Here, the Association-based OSPOs really provided a great example, how the larger municipalities, those with stronger budgets and internal development resources, take a lead and drive the development, but also enable those less capable, but still as important, actors to join in, contribute, be it financially just or tag along, but also with important inputs on different use cases and so on.

Collaboration needed cross-sector and cross-border

The archetype of Complementary support functions / Civil-society OSPOs highlights the potential of the other actors outside of the public sector stepping up. This is important in cases where Government may not have the will or resources to prioritize open source or digital transformation at large. Public sector organizations should hence strive to go outside of the public sector, include and talk to academia in terms of open science, knowledge transfer with the civic tech society, and interact with the industry who are leading the best practice and the development in terms of organizational use and consumption and collaboration, and especially sustainability. This is a collaboartive effort we need to do both on the international, national and local levels of society.

The OSPO - a policy enabler and change agent

To close and looking forward, the OSPO, as we can note, whatever name, is a support function, an enabler, and a change agent. It’s a driver of culture and organizational change, helping to address the fundamental fear and challenges that arise in people’s minds when they hear the word Open. Again, this is not unique for public sector in any way. Either way, these fears and concerns need to be met and acknowledged. Risks and costs need to be weigthed against the benefits and potential of going open. And the OSPO can really help provide you with the necessary tools and introducing the best practices.

Again, as noted in out earlier report on policy and support actions in public sector, defining a policy is not enough. You have to provide the knowledge, the support, the understanding, tooling infrastructure of how to actually know how to understand the requirement, but also from the vendor perspective. The OSPO is a policy enabler. You have the policy and you have the enablers with the OSPO, as we saw, for example, in the case of Italy. So this is needed to actually for us to reach the different policy goals, be it sovereignty, interoperability or innovation. And what we can note here is that the OSPO will continue to play a pivotal role going forward.

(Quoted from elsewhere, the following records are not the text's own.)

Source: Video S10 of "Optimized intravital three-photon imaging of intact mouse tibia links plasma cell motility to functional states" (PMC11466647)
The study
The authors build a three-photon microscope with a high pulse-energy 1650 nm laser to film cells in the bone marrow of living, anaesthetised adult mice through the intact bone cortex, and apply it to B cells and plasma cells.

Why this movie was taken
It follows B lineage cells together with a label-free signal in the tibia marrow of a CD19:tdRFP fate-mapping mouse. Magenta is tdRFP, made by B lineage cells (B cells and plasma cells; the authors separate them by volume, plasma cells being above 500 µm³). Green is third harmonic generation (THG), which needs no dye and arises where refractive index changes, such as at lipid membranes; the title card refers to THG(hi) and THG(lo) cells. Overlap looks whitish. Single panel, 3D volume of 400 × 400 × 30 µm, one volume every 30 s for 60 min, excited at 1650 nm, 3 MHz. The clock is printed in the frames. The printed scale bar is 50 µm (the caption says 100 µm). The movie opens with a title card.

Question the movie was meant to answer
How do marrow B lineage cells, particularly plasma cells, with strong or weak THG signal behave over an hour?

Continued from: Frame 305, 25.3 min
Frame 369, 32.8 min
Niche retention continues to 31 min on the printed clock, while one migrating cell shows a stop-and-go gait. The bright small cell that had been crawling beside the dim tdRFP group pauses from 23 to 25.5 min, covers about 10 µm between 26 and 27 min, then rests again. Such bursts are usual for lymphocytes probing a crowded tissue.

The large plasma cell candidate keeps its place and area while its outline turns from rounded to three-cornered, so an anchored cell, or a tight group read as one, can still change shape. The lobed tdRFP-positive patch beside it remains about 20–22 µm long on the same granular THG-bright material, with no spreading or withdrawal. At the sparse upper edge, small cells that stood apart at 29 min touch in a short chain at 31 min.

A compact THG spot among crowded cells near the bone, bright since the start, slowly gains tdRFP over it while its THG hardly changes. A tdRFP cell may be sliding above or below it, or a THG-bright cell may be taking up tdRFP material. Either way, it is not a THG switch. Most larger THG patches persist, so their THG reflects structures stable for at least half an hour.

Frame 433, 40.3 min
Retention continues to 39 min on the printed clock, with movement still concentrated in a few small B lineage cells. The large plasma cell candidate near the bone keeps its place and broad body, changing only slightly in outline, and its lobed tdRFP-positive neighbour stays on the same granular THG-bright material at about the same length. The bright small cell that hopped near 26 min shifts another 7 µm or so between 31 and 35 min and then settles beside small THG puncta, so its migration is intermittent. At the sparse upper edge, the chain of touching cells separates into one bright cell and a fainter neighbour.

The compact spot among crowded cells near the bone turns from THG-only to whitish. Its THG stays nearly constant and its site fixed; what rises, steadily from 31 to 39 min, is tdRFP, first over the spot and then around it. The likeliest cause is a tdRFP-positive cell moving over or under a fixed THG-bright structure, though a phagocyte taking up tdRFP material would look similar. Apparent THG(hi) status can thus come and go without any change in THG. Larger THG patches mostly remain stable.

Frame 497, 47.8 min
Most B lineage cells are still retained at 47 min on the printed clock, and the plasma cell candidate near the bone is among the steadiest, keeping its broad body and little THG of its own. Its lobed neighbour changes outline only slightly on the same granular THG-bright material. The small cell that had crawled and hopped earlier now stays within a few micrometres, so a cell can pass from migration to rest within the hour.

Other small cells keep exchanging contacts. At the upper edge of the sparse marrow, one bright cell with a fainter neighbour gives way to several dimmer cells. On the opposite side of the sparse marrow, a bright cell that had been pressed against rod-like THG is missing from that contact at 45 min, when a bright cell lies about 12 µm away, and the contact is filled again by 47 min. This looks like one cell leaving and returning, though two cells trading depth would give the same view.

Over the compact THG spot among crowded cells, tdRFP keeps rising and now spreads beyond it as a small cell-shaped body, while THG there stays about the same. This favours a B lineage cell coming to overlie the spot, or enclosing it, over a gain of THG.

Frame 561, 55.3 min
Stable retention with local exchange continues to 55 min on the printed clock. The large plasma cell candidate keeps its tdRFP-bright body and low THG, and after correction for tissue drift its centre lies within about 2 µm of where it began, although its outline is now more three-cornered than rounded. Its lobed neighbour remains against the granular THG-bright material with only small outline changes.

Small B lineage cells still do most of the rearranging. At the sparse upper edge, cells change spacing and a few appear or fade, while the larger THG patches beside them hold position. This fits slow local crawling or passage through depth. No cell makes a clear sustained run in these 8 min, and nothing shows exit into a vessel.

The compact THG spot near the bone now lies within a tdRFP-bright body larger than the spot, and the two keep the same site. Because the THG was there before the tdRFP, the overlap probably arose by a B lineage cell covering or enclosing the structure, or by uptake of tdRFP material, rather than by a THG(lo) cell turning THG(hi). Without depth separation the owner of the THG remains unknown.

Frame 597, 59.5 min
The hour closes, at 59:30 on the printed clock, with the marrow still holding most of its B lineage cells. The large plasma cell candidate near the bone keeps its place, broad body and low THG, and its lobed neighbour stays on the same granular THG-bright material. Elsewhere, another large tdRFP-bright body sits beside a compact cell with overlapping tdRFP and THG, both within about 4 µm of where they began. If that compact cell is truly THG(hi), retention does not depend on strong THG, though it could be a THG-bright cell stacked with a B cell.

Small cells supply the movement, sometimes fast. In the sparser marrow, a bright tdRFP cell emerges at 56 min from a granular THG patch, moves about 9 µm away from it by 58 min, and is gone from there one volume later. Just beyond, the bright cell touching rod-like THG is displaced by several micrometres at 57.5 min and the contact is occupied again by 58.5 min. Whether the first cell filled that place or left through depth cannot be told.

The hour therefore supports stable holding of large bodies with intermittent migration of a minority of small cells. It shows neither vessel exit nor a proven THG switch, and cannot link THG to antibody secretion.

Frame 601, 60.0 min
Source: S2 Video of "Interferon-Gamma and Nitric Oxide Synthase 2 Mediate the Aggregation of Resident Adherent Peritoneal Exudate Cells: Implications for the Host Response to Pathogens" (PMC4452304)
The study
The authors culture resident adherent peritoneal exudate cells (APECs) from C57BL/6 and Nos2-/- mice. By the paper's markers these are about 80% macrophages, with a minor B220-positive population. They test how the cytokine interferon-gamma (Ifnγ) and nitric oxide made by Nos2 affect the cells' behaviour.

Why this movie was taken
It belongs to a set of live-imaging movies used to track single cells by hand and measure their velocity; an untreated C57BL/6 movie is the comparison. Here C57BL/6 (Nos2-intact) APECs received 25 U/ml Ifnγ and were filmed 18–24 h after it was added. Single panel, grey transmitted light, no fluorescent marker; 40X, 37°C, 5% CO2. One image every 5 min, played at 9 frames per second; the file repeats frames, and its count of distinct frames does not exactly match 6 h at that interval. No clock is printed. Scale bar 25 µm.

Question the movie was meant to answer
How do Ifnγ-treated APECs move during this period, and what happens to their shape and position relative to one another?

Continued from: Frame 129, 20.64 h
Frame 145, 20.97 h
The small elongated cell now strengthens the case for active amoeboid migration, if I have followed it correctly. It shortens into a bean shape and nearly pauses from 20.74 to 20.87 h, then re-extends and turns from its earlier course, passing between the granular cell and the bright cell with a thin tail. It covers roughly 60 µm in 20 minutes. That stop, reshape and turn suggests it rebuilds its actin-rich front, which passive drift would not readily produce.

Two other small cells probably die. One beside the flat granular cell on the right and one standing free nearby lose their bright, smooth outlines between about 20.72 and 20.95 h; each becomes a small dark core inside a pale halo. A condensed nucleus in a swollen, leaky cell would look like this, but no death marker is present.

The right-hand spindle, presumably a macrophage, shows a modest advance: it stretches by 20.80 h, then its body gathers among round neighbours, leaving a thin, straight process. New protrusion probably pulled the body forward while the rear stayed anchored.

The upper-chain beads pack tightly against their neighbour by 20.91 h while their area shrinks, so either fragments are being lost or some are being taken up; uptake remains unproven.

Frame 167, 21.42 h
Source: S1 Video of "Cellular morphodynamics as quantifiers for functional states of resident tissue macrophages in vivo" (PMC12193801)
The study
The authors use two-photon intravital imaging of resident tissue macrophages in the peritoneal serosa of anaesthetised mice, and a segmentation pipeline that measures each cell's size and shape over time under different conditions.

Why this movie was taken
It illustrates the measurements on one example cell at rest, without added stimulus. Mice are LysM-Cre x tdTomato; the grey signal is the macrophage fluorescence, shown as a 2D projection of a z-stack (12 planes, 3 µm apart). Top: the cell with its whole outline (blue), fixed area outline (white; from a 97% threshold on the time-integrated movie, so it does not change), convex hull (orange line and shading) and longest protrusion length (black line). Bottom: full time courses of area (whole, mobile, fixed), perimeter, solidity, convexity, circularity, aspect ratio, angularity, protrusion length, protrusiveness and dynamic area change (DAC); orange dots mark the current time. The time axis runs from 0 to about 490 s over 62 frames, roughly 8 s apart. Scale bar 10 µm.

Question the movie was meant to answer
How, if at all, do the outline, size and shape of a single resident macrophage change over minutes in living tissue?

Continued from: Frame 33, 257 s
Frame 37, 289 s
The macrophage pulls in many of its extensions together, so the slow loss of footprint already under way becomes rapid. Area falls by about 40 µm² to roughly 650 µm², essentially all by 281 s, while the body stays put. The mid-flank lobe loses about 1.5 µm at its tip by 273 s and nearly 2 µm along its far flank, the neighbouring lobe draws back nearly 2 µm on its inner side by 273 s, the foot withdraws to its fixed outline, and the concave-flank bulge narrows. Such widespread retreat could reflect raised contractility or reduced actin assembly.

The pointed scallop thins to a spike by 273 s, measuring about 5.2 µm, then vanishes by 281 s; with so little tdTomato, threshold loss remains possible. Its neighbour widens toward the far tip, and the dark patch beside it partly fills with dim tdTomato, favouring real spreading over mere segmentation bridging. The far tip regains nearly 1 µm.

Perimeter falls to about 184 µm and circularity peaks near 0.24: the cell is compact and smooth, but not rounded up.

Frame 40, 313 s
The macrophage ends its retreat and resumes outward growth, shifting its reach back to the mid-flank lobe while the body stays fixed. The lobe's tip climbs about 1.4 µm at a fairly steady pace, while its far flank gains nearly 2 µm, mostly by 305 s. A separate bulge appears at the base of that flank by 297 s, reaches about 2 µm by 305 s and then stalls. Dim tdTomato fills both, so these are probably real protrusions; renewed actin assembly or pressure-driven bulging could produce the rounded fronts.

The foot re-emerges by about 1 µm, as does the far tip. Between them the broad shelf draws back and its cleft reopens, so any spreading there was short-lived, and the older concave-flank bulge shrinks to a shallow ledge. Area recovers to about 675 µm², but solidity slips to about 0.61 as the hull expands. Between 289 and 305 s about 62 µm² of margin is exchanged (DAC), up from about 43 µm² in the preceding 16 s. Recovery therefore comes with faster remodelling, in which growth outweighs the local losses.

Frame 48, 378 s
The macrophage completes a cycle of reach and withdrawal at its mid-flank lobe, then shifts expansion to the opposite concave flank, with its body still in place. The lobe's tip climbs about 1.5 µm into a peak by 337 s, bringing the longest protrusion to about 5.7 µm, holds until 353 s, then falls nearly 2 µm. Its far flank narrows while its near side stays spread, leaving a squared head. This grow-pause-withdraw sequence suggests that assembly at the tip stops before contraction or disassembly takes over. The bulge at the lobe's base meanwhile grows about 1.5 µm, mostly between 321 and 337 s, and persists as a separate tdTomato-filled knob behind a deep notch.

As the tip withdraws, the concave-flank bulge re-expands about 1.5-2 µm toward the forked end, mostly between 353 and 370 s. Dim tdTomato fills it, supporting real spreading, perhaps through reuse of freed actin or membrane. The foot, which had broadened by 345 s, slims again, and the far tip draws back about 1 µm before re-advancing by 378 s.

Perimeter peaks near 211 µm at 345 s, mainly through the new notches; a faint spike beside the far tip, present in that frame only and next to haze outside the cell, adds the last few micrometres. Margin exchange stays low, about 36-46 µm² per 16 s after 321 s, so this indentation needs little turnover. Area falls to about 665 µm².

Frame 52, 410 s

Ideally, the OSPO would dissipate with time as it will have a natural transition, as we’ve seen in a lot of the big tech companies that are down investing on their OSPOs. But that’s due to the fact that they are actually undergoing this change, that openness has started to become a natural part of the organization of how people work. And the term open source here, we need to go on and that will come gradually and naturally just to also include open data. We shouldn’t just not talk about open data. We need to talk about open data, software, standards, and also silicon, hardware, science, and not to forget open source AI (which is yet to be defined).